Timber served as a major economic driver in Southeast Alaska in the 1970s and 1980s, boasting 3,543 industry jobs in 1991, but environmental and federal pressure all but wiped out the industry since.

Timber served as a major economic driver in Southeast Alaska in the 1970s and 1980s, boasting 3,543 industry jobs in 1991, but environmental and federal pressure all but wiped out the industry since.

Mallott said just because logging operations will pick up doesn’t “lessen our want to be good land stewards … and move our thinking forward.

“When we say ‘Haa Ani,’ ‘Our Land,’ … it’s Southeast Alaska. ‘Our Land’ is more than that 2 percent Sealaska owns,” he said, referring to Tongass National Forest, which at more than 20 million acres is the largest national forest in the U.S.

Of the 70,000 acres recently acquired, 1,099 will be used for small economic activity such as energy projects and cultural tourism and 490 acres include cemeteries and historic sties.

Mallott said natural resources and timber is just one leg of Sealaska’s platform, the other two being government services, and seafood and organic foods. He said Sealaska officials have spent the last 18 months looking at every aspect of the seafood industry, from processing to large fishing fleets.

Mallott said Sealaska will be picky in where it invests; any companies purchased must show a positive cash flow and Sealaska wants to see a 15 percent return in order to limit financial risks.

He also said Sealaska is interested in building partnerships for cultural tourism opportunities, praising what Huna Totem has accomplished with Icy Straights Point and the Central Council of Tlingit and Haida Indian Tribes of Alaska’s plan to turn the Thane Ore House into a cultural immersion park.

 

Eye on Southeast

Mallott said the company and its board are also keeping an eye on statewide developments. Even though Sealaska doesn’t necessarily rely on state funds, it won’t be insulated “any more than any other business” from the recession the state now finds itself in, he said.

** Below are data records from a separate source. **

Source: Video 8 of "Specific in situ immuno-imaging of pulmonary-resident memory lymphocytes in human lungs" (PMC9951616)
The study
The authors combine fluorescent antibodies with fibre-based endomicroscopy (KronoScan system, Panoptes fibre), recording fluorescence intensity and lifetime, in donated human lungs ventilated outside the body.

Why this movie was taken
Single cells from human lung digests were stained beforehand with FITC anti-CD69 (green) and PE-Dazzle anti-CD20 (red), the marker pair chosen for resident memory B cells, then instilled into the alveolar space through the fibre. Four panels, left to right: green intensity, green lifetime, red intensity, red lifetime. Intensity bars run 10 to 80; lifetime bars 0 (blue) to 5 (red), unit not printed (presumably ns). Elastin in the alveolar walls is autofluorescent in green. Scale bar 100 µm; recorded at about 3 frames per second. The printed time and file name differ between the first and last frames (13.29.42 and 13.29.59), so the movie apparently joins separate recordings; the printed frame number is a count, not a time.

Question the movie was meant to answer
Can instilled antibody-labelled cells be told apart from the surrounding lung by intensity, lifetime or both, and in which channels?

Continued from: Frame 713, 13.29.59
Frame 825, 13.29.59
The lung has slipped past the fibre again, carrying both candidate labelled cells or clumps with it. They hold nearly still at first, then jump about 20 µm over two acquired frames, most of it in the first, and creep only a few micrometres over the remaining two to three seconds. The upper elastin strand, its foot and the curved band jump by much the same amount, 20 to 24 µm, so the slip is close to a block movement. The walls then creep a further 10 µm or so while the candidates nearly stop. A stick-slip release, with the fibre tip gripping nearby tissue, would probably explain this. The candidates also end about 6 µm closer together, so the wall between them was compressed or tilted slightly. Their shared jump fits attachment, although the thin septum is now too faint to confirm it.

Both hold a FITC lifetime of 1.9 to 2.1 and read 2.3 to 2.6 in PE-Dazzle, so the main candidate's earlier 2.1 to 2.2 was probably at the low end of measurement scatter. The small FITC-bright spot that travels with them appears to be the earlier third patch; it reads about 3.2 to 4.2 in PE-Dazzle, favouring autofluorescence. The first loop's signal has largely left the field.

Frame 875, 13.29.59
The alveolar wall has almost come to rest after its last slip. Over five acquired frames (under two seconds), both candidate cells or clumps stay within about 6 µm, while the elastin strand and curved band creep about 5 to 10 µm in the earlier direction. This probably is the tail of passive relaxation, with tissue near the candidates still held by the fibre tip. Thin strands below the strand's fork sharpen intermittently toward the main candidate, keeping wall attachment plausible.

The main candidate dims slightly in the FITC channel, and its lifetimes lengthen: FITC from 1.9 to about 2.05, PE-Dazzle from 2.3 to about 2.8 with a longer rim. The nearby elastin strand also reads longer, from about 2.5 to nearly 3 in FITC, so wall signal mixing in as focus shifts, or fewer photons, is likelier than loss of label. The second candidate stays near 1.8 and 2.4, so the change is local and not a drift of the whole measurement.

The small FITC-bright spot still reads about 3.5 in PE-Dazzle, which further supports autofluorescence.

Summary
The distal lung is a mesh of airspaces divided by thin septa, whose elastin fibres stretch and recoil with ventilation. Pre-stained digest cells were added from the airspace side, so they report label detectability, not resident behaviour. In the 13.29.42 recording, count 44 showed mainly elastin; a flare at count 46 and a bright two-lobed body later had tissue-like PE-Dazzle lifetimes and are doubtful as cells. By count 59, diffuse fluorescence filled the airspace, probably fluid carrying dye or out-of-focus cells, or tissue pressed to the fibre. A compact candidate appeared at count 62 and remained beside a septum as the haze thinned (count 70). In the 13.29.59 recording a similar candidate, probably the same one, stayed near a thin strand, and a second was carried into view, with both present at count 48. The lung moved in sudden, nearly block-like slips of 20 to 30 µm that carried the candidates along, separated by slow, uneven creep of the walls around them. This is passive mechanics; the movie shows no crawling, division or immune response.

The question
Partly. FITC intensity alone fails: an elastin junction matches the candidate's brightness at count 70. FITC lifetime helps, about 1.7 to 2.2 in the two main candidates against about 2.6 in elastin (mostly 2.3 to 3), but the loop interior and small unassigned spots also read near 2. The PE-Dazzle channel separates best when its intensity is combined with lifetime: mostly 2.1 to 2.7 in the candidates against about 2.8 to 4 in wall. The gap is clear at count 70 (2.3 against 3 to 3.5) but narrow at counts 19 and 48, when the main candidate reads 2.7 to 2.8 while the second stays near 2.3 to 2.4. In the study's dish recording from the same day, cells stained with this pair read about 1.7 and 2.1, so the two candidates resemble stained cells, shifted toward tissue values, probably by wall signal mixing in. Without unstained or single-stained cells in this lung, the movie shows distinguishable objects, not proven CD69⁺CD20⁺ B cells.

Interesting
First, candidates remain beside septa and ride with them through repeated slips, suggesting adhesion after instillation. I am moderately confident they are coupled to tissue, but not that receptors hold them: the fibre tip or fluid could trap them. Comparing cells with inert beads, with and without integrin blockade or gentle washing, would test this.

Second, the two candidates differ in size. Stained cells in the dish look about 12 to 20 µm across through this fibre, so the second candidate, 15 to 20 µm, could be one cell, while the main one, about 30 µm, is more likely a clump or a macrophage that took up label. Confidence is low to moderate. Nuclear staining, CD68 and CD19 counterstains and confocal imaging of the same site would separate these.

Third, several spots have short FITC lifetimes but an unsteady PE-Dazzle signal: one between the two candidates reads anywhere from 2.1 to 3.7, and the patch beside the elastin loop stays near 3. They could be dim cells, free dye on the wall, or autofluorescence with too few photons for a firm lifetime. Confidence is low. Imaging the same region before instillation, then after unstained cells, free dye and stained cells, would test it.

In particular Mallott shared concern for the Alaska Marine Highway and how budget cuts will impact shareholders in rural communities. The 2016 ferry schedule has the fewest number of vessels in operation in decades, resulting in less frequent travel to rural villages.

“It’s made us want to understand the risk communities take … and be part of the policy conversation,” he said. “ … And we’re very concerned about AMHS.”